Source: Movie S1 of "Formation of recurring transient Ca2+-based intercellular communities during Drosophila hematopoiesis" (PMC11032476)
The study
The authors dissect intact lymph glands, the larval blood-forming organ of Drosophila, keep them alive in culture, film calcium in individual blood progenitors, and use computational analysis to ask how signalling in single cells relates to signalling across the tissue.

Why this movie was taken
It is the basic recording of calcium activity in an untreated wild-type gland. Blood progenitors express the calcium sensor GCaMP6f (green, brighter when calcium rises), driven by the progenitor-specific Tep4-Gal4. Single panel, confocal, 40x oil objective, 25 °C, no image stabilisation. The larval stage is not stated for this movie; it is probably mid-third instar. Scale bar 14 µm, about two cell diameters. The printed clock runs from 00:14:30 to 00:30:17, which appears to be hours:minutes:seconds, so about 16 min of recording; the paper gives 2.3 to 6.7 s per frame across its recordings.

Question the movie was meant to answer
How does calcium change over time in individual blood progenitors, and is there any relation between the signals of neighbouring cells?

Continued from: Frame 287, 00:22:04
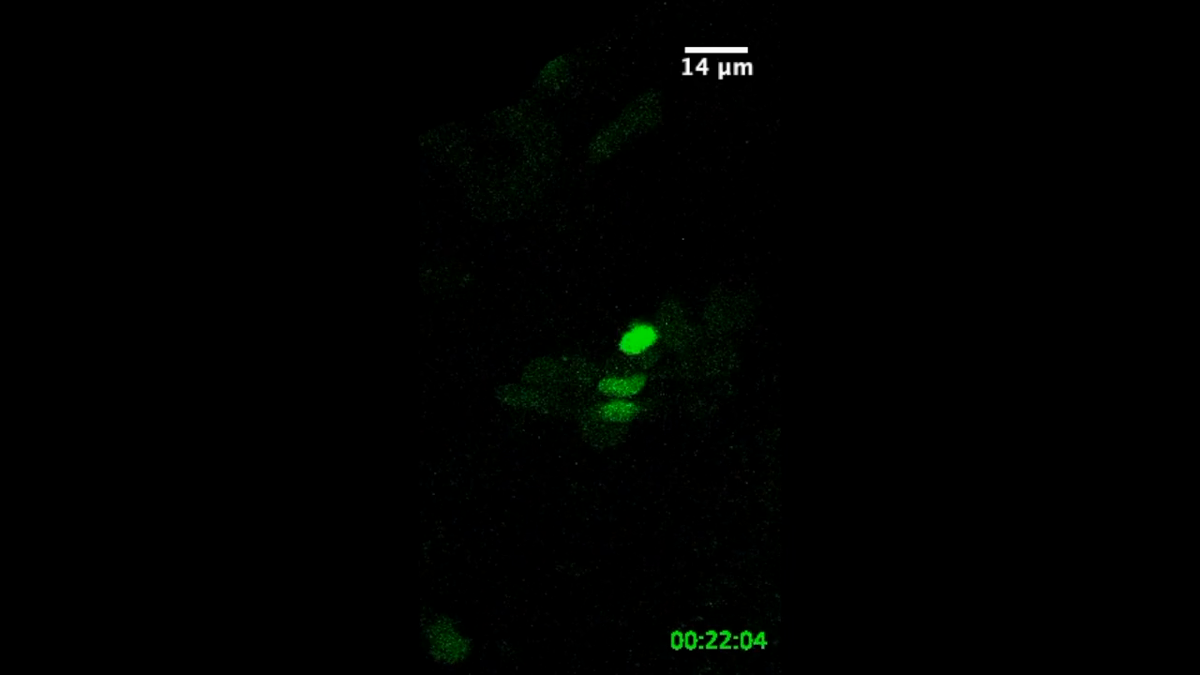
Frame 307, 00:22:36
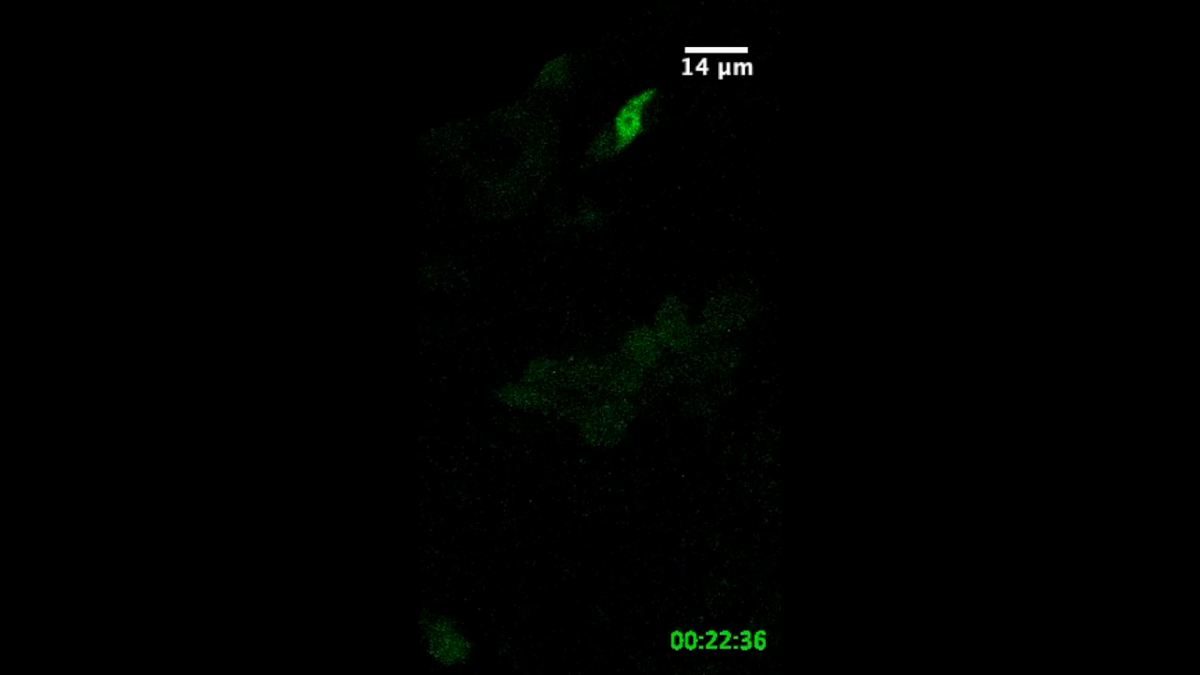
The lower chain is ending, and the last gap between its end and the strongly active site above now fires. The chain's first touching partner is at rest by 22:11, but the crescent-shaped cell stays raised until after 22:24. The very strong signal above it fades by 22:17 to a more moderate level across the rounded outline, as a wedge facing the crescent cell fires sharply. The firm border suggests a separate small cell between two active neighbours, recruited from either side, though partial release within the rounded cell is possible. This in-between tissue fired last, which argues against the chain simply continuing outward.

All are near rest by 22:30. Meanwhile, one part of the distant isolated edge site fires by 22:17 and clears by 22:30 without recruiting its neighbour, so independent firing persists.

The elongated group then fires, rising at 22:30 and stronger by 22:36, in the spindle-shaped progenitor alone; its band-facing neighbour and the outermost cell stay dim, so this time it recruits neither. Its small dark centre is probably the nucleus, with less sensor than the cytoplasm. A faint patch also rises between it and the band, without visible contact.

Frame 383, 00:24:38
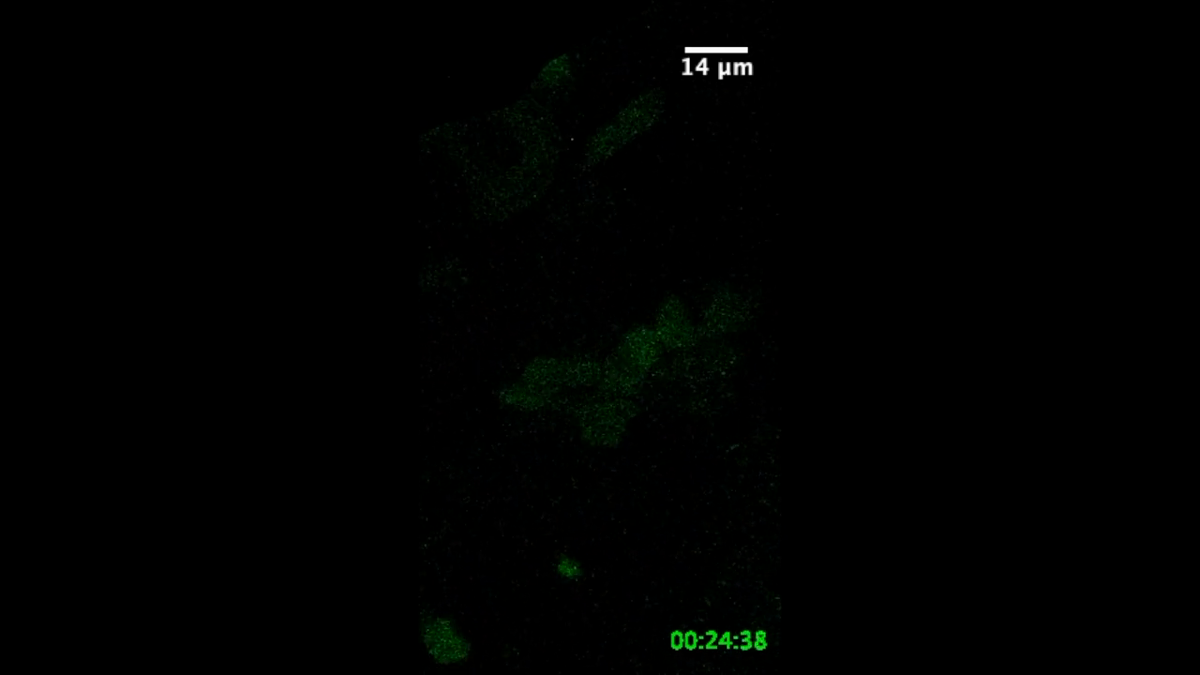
The progenitors pass through another silence and then fire at scattered sites. The elongated group is at rest by 22:56, and by 23:34 its outermost cell fires, the one that fired alone at 19:30; it again leaves the other two at rest.

In the band, the smaller progenitor that overlaps the rounded cell rises by 23:15, becomes very strong at 23:21 and 23:28, and is fading by 23:34 as a separate round progenitor fires. A small mid-band cell fires by 23:40, while the round one is still raised, and the two recover between 23:53 and 24:06. Resting tissue separates all three, so contact relay is not evident.

At the upper edge, the tip is strongly raised from 23:28 to 23:53 and at rest by 23:59. The region beside it starts by 24:06 and is bright by 24:12, so delayed handover to a touching cell is possible, though the tip had already recovered. At the isolated edge site, one cell fires very strongly by 24:06. Its neighbour, which had fired alone at 17:36 and 22:17, joins by 24:12 and brightens to 24:25 as the first fades, fitting contact relay; both clear by 24:38, when only a small profile below the band is active. Local relay and independent firing still coexist.

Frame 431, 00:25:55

• • • • • • •

=== Task item ===
The required output is the exact run of lines from the beginning of the records to the line with "The authors dissect", that line included.

=== Answer for this exercise ===
Source: Movie S1 of "Formation of recurring transient Ca2+-based intercellular communities during Drosophila hematopoiesis" (PMC11032476)
The study
The authors dissect intact lymph glands, the larval blood-forming organ of Drosophila, keep them alive in culture, film calcium in individual blood progenitors, and use computational analysis to ask how signalling in single cells relates to signalling across the tissue.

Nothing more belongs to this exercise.